• Aim of the exercise:
Write out every entry exactly as it appears, omitting the pictures.

----- Input for this task -----

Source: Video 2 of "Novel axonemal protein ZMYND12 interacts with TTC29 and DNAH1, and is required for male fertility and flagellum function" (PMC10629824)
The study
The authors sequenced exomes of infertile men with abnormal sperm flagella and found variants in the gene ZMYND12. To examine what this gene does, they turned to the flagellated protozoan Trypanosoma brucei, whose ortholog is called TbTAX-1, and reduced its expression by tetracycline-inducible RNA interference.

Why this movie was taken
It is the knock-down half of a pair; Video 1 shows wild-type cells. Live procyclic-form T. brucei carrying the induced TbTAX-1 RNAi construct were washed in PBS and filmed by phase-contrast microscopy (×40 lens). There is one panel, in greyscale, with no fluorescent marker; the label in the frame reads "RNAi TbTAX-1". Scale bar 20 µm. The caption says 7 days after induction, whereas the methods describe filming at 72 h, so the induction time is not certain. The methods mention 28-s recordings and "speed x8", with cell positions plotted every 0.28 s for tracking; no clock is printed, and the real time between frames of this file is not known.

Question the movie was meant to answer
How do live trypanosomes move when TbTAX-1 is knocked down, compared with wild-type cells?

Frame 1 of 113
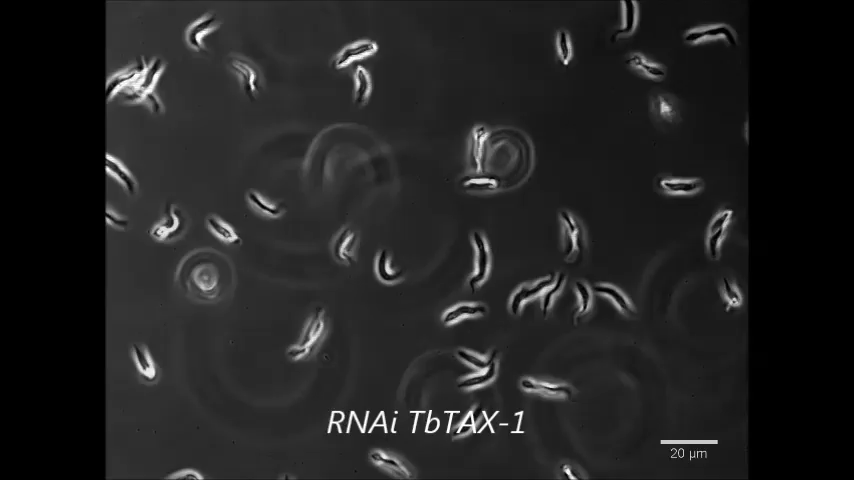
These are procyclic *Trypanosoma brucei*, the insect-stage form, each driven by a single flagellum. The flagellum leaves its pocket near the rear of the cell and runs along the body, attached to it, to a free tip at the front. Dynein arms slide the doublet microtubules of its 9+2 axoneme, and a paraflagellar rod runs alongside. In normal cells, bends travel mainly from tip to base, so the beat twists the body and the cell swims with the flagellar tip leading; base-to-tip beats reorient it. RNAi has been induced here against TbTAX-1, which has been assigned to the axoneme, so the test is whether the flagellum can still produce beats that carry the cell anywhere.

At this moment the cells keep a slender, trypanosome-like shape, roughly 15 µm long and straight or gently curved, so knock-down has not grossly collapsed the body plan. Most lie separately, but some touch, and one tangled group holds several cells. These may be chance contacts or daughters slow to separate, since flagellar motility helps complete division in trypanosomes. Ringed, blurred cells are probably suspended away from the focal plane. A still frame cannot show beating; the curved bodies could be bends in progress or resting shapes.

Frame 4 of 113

-----

• Response box:
Source: Video 2 of "Novel axonemal protein ZMYND12 interacts with TTC29 and DNAH1, and is required for male fertility and flagellum function" (PMC10629824)
The study
The authors sequenced exomes of infertile men with abnormal sperm flagella and found variants in the gene ZMYND12. To examine what this gene does, they turned to the flagellated protozoan Trypanosoma brucei, whose ortholog is called TbTAX-1, and reduced its expression by tetracycline-inducible RNA interference.

Why this movie was taken
It is the knock-down half of a pair; Video 1 shows wild-type cells. Live procyclic-form T. brucei carrying the induced TbTAX-1 RNAi construct were washed in PBS and filmed by phase-contrast microscopy (×40 lens). There is one panel, in greyscale, with no fluorescent marker; the label in the frame reads "RNAi TbTAX-1". Scale bar 20 µm. The caption says 7 days after induction, whereas the methods describe filming at 72 h, so the induction time is not certain. The methods mention 28-s recordings and "speed x8", with cell positions plotted every 0.28 s for tracking; no clock is printed, and the real time between frames of this file is not known.

Question the movie was meant to answer
How do live trypanosomes move when TbTAX-1 is knocked down, compared with wild-type cells?

Frame 1 of 113
These are procyclic *Trypanosoma brucei*, the insect-stage form, each driven by a single flagellum. The flagellum leaves its pocket near the rear of the cell and runs along the body, attached to it, to a free tip at the front. Dynein arms slide the doublet microtubules of its 9+2 axoneme, and a paraflagellar rod runs alongside. In normal cells, bends travel mainly from tip to base, so the beat twists the body and the cell swims with the flagellar tip leading; base-to-tip beats reorient it. RNAi has been induced here against TbTAX-1, which has been assigned to the axoneme, so the test is whether the flagellum can still produce beats that carry the cell anywhere.

At this moment the cells keep a slender, trypanosome-like shape, roughly 15 µm long and straight or gently curved, so knock-down has not grossly collapsed the body plan. Most lie separately, but some touch, and one tangled group holds several cells. These may be chance contacts or daughters slow to separate, since flagellar motility helps complete division in trypanosomes. Ringed, blurred cells are probably suspended away from the focal plane. A still frame cannot show beating; the curved bodies could be bends in progress or resting shapes.

Frame 4 of 113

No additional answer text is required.